**Work instructions:**
The entire listing, reproduced exactly and stripped of images, is the expected output.

**Data records:**

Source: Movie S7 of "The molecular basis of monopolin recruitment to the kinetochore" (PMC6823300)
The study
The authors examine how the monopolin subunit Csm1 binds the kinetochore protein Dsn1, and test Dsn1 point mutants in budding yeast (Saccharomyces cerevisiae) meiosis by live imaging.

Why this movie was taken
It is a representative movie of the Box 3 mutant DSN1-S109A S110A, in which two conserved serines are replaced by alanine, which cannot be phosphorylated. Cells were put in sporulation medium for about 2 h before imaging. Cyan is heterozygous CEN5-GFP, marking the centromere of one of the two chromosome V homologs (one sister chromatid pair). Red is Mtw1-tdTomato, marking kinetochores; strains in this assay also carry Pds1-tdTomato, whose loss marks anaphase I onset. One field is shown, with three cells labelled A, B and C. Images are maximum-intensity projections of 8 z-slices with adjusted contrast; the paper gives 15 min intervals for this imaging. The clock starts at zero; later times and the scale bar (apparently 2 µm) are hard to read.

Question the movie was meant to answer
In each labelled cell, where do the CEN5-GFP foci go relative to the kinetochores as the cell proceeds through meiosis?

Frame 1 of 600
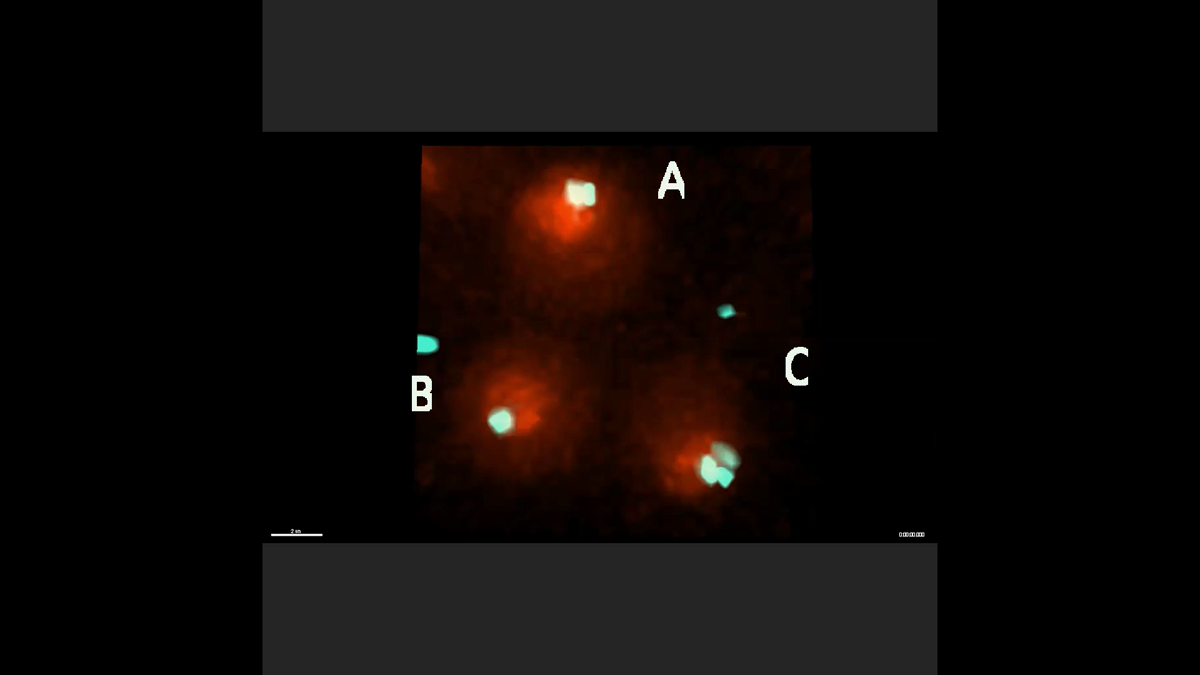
Each yeast cell is preparing to separate homologous chromosomes at meiosis I, when the two sister kinetochores of each homolog must attach to microtubules from the same pole. In budding yeast, monopolin does this: its Csm1 subunits bind Dsn1 in the kinetochore and clamp the sisters into one unit. Cohesin and crossovers hold homologs together until the securin Pds1 is destroyed, freeing separase to cleave cohesin. Here, Dsn1 cannot be phosphorylated at S109 and S110. If those phosphates help Csm1 bind, sisters may attach to opposite poles. Because only one homolog carries CEN5-GFP, the readout is simple: both sister foci going to one pole means mono-orientation, whereas one going to each pole means the sisters have split.

All three cells are probably still before anaphase I. Each has one compact area of diffuse tdTomato signal, most likely undegraded nuclear Pds1 with the Mtw1 kinetochores within or beside it, and no cell has two separated kinetochore masses. CEN5 lies at the edge of that area, as one focus in B and a tight, two-lobed signal in A. C has about three touching lobes, more than one sister pair should give, so projection or unrelated fluorescence may contribute. None of this yet reveals sister orientation.

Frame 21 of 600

**Solution to the problem:**
Source: Movie S7 of "The molecular basis of monopolin recruitment to the kinetochore" (PMC6823300)
The study
The authors examine how the monopolin subunit Csm1 binds the kinetochore protein Dsn1, and test Dsn1 point mutants in budding yeast (Saccharomyces cerevisiae) meiosis by live imaging.

Why this movie was taken
It is a representative movie of the Box 3 mutant DSN1-S109A S110A, in which two conserved serines are replaced by alanine, which cannot be phosphorylated. Cells were put in sporulation medium for about 2 h before imaging. Cyan is heterozygous CEN5-GFP, marking the centromere of one of the two chromosome V homologs (one sister chromatid pair). Red is Mtw1-tdTomato, marking kinetochores; strains in this assay also carry Pds1-tdTomato, whose loss marks anaphase I onset. One field is shown, with three cells labelled A, B and C. Images are maximum-intensity projections of 8 z-slices with adjusted contrast; the paper gives 15 min intervals for this imaging. The clock starts at zero; later times and the scale bar (apparently 2 µm) are hard to read.

Question the movie was meant to answer
In each labelled cell, where do the CEN5-GFP foci go relative to the kinetochores as the cell proceeds through meiosis?

Frame 1 of 600
Each yeast cell is preparing to separate homologous chromosomes at meiosis I, when the two sister kinetochores of each homolog must attach to microtubules from the same pole. In budding yeast, monopolin does this: its Csm1 subunits bind Dsn1 in the kinetochore and clamp the sisters into one unit. Cohesin and crossovers hold homologs together until the securin Pds1 is destroyed, freeing separase to cleave cohesin. Here, Dsn1 cannot be phosphorylated at S109 and S110. If those phosphates help Csm1 bind, sisters may attach to opposite poles. Because only one homolog carries CEN5-GFP, the readout is simple: both sister foci going to one pole means mono-orientation, whereas one going to each pole means the sisters have split.

All three cells are probably still before anaphase I. Each has one compact area of diffuse tdTomato signal, most likely undegraded nuclear Pds1 with the Mtw1 kinetochores within or beside it, and no cell has two separated kinetochore masses. CEN5 lies at the edge of that area, as one focus in B and a tight, two-lobed signal in A. C has about three touching lobes, more than one sister pair should give, so projection or unrelated fluorescence may contribute. None of this yet reveals sister orientation.

Frame 21 of 600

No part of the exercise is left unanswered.